Exercise: Write out the entries below exactly, but only from the line containing "mouse cued-lever-pull task" through the line containing "Frame 149, 44.4 s", and without the pictures.

Records from a data collection
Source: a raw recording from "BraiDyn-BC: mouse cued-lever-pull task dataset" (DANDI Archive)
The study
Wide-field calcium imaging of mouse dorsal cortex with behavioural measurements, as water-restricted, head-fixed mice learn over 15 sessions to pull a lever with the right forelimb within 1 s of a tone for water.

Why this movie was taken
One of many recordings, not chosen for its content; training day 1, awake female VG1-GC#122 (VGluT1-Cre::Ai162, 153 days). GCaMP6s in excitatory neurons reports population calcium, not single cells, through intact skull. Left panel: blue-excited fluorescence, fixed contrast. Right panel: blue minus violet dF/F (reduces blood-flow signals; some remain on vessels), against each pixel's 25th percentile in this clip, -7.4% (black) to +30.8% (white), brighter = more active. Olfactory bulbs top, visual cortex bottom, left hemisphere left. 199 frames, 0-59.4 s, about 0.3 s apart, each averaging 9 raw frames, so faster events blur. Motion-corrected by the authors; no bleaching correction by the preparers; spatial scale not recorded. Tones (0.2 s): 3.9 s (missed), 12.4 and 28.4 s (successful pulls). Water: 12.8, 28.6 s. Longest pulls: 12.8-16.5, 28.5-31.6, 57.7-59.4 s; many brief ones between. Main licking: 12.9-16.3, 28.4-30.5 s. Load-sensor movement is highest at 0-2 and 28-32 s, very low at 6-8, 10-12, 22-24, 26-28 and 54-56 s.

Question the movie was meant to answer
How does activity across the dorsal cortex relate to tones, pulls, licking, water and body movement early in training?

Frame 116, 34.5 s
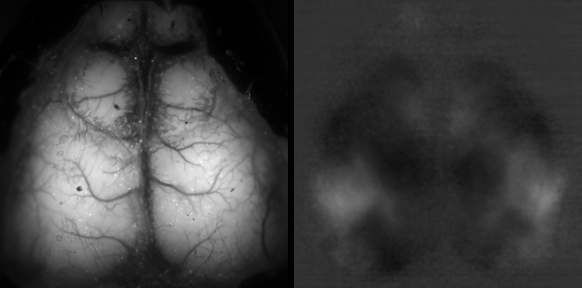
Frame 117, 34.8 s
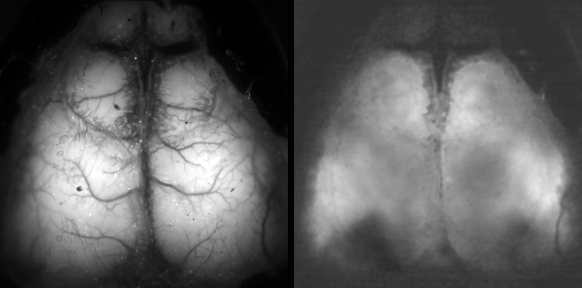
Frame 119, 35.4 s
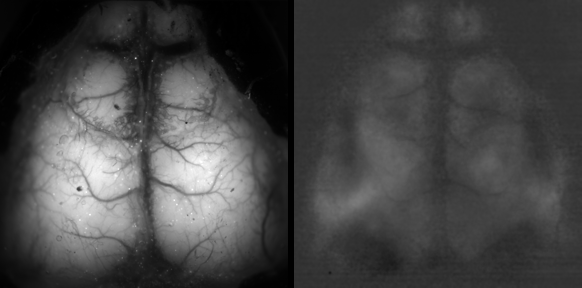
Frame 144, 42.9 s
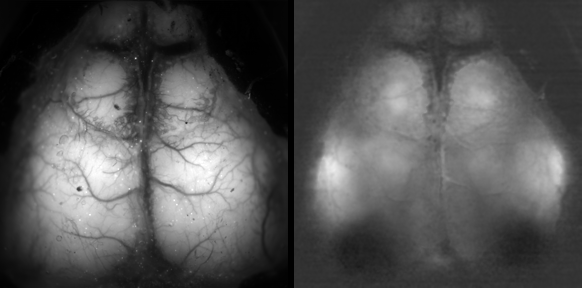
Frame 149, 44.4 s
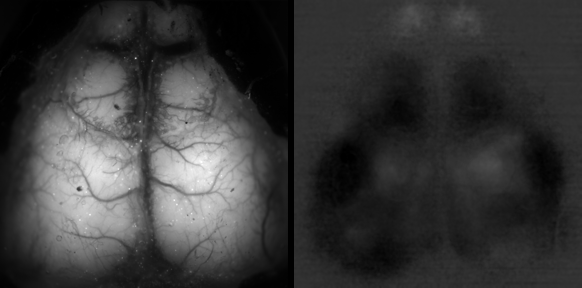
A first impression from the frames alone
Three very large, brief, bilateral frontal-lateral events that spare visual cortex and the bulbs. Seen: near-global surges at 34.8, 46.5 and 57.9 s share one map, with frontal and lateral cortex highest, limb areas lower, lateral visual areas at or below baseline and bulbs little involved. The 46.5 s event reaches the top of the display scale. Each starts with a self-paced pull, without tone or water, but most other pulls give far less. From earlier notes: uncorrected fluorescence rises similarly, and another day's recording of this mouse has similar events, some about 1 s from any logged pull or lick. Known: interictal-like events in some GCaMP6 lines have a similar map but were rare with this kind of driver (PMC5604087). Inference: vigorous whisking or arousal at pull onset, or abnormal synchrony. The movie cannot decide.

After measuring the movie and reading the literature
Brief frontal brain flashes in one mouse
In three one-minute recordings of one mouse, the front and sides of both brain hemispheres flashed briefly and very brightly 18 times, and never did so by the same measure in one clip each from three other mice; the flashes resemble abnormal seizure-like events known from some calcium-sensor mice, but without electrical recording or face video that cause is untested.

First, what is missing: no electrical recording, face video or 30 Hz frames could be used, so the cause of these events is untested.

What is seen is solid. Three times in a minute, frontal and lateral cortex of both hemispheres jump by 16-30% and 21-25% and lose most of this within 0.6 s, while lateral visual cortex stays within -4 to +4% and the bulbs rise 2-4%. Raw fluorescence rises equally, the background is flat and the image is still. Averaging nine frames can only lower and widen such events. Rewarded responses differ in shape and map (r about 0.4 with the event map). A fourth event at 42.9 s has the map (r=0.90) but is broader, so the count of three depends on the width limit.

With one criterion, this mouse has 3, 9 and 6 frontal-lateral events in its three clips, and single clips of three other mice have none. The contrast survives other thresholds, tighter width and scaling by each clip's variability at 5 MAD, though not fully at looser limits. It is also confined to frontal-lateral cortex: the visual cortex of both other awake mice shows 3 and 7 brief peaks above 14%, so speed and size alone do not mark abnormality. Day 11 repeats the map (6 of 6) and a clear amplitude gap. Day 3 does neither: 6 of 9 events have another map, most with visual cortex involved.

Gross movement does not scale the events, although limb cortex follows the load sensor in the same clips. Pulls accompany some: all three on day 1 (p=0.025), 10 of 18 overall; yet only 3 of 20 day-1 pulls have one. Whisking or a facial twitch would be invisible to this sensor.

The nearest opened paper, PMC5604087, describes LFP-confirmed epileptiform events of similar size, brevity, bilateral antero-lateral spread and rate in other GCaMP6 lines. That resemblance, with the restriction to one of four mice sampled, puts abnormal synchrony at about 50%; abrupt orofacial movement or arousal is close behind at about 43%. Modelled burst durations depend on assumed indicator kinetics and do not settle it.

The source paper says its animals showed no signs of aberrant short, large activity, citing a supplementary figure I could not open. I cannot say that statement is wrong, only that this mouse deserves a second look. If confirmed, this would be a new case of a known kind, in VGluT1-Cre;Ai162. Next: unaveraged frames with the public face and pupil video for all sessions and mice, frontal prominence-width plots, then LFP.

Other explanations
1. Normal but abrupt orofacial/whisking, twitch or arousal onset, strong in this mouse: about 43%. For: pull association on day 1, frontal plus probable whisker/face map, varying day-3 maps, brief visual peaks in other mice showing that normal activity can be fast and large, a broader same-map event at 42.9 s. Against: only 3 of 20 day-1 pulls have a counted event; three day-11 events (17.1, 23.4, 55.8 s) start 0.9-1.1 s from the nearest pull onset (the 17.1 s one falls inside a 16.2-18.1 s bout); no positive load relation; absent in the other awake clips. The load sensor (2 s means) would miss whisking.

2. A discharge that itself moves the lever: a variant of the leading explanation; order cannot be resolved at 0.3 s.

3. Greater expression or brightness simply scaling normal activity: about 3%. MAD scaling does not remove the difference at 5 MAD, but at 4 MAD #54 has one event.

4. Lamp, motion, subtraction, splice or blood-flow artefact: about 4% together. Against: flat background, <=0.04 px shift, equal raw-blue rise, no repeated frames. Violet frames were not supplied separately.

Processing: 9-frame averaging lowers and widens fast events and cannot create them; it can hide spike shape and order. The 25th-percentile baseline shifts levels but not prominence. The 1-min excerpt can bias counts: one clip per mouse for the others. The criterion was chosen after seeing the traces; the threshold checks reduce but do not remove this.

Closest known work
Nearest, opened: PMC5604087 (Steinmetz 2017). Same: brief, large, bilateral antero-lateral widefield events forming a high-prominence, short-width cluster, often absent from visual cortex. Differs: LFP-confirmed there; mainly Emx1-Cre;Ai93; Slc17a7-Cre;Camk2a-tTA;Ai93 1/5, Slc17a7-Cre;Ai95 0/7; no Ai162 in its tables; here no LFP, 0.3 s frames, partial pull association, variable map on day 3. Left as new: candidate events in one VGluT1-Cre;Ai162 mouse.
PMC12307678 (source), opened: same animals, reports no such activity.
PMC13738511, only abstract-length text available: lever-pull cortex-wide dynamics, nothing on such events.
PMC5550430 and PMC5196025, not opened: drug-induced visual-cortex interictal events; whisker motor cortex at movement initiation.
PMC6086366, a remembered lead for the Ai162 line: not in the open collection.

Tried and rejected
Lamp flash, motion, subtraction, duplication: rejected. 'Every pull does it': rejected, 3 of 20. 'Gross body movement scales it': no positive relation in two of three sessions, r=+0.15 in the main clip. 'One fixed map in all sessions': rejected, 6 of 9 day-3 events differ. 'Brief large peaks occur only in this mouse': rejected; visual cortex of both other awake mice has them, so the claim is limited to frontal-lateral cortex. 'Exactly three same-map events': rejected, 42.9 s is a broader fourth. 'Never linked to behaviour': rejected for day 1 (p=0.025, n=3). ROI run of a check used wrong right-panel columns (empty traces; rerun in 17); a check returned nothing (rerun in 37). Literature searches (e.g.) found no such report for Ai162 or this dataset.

--

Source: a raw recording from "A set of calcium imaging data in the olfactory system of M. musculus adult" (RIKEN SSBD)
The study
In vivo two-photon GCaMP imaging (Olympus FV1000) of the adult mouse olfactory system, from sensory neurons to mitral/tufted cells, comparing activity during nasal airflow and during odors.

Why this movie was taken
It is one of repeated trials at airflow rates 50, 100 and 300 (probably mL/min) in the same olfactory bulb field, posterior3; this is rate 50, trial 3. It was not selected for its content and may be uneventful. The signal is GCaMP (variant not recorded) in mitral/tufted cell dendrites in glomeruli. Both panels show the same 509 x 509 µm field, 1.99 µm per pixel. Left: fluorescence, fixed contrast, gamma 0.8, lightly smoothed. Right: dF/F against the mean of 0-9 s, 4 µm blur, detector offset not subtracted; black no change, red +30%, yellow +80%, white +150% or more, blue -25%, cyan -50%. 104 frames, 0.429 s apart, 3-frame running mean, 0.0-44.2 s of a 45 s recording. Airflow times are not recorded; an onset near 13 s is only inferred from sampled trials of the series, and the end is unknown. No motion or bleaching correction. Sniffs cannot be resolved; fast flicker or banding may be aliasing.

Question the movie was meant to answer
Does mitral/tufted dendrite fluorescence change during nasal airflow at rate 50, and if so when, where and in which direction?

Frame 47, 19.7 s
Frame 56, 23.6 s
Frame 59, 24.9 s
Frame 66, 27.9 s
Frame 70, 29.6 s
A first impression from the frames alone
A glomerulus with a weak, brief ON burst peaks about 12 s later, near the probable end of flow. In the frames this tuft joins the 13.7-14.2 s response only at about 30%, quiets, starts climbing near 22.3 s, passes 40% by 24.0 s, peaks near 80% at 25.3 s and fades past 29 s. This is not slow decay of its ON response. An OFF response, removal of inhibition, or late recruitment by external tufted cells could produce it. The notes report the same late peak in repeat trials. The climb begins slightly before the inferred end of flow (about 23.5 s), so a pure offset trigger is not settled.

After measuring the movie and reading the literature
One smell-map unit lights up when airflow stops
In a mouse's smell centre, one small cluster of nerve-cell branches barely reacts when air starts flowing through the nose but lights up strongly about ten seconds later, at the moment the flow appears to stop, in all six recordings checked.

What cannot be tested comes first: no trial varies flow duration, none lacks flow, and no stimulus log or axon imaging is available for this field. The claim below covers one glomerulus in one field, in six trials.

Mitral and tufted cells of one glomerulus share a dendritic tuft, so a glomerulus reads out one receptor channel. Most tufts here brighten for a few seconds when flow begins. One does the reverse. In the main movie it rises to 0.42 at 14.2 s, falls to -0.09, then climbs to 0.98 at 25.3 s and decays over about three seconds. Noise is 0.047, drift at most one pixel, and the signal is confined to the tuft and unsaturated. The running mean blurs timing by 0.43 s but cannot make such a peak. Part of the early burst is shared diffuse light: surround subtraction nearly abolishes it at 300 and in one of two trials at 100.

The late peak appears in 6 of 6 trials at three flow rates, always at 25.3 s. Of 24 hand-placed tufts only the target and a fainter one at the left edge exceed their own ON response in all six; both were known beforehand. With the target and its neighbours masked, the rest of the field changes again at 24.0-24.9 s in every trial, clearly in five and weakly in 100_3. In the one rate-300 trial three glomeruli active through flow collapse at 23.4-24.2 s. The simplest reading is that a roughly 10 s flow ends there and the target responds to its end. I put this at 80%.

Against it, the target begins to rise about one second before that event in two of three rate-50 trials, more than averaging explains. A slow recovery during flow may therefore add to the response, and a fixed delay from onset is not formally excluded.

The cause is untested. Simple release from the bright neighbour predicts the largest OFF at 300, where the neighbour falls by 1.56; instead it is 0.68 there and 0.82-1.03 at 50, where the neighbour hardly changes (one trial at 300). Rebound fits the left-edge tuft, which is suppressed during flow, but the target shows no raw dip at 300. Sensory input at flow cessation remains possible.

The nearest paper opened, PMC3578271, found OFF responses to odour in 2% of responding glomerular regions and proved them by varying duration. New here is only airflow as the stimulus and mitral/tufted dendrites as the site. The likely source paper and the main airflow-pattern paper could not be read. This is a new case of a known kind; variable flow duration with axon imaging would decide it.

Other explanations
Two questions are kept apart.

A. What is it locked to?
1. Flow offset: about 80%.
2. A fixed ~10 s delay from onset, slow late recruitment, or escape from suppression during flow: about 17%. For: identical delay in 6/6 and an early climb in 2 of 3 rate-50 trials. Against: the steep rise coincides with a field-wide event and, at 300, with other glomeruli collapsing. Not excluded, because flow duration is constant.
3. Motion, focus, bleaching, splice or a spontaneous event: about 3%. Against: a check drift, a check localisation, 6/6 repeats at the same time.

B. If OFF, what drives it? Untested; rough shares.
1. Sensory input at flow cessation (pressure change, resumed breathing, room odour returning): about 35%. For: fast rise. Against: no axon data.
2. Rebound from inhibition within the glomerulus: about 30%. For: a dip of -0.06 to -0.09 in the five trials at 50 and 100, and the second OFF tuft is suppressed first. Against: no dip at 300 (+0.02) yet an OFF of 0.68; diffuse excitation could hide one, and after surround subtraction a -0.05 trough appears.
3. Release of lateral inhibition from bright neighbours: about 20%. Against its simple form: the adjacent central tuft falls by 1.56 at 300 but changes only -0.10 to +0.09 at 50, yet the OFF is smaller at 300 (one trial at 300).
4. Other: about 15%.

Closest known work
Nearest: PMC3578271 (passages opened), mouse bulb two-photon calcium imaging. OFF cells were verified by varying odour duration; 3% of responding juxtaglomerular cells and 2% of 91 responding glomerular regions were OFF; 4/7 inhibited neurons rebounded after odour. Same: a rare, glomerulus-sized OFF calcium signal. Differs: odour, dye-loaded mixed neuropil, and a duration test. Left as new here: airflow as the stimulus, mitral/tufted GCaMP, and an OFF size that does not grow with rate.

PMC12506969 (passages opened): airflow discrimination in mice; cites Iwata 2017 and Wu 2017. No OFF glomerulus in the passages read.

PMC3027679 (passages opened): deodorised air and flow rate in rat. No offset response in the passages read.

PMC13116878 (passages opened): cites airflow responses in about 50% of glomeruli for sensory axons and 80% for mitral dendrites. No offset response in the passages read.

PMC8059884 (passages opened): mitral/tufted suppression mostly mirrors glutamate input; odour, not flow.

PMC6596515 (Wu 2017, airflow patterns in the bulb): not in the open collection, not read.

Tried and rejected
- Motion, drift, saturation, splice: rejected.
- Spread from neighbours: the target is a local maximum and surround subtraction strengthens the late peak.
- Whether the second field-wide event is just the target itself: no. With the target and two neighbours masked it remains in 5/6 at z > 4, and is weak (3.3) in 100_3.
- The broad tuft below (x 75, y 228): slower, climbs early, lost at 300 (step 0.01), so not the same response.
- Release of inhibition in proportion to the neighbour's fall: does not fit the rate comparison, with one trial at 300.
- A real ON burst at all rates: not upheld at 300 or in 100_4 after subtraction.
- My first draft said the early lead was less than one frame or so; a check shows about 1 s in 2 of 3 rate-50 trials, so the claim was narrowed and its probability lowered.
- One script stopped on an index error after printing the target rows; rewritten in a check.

Response to the task:
Source: a raw recording from "BraiDyn-BC: mouse cued-lever-pull task dataset" (DANDI Archive)
The study
Wide-field calcium imaging of mouse dorsal cortex with behavioural measurements, as water-restricted, head-fixed mice learn over 15 sessions to pull a lever with the right forelimb within 1 s of a tone for water.

Why this movie was taken
One of many recordings, not chosen for its content; training day 1, awake female VG1-GC#122 (VGluT1-Cre::Ai162, 153 days). GCaMP6s in excitatory neurons reports population calcium, not single cells, through intact skull. Left panel: blue-excited fluorescence, fixed contrast. Right panel: blue minus violet dF/F (reduces blood-flow signals; some remain on vessels), against each pixel's 25th percentile in this clip, -7.4% (black) to +30.8% (white), brighter = more active. Olfactory bulbs top, visual cortex bottom, left hemisphere left. 199 frames, 0-59.4 s, about 0.3 s apart, each averaging 9 raw frames, so faster events blur. Motion-corrected by the authors; no bleaching correction by the preparers; spatial scale not recorded. Tones (0.2 s): 3.9 s (missed), 12.4 and 28.4 s (successful pulls). Water: 12.8, 28.6 s. Longest pulls: 12.8-16.5, 28.5-31.6, 57.7-59.4 s; many brief ones between. Main licking: 12.9-16.3, 28.4-30.5 s. Load-sensor movement is highest at 0-2 and 28-32 s, very low at 6-8, 10-12, 22-24, 26-28 and 54-56 s.

Question the movie was meant to answer
How does activity across the dorsal cortex relate to tones, pulls, licking, water and body movement early in training?

Frame 116, 34.5 s
Frame 117, 34.8 s
Frame 119, 35.4 s
Frame 144, 42.9 s
Frame 149, 44.4 s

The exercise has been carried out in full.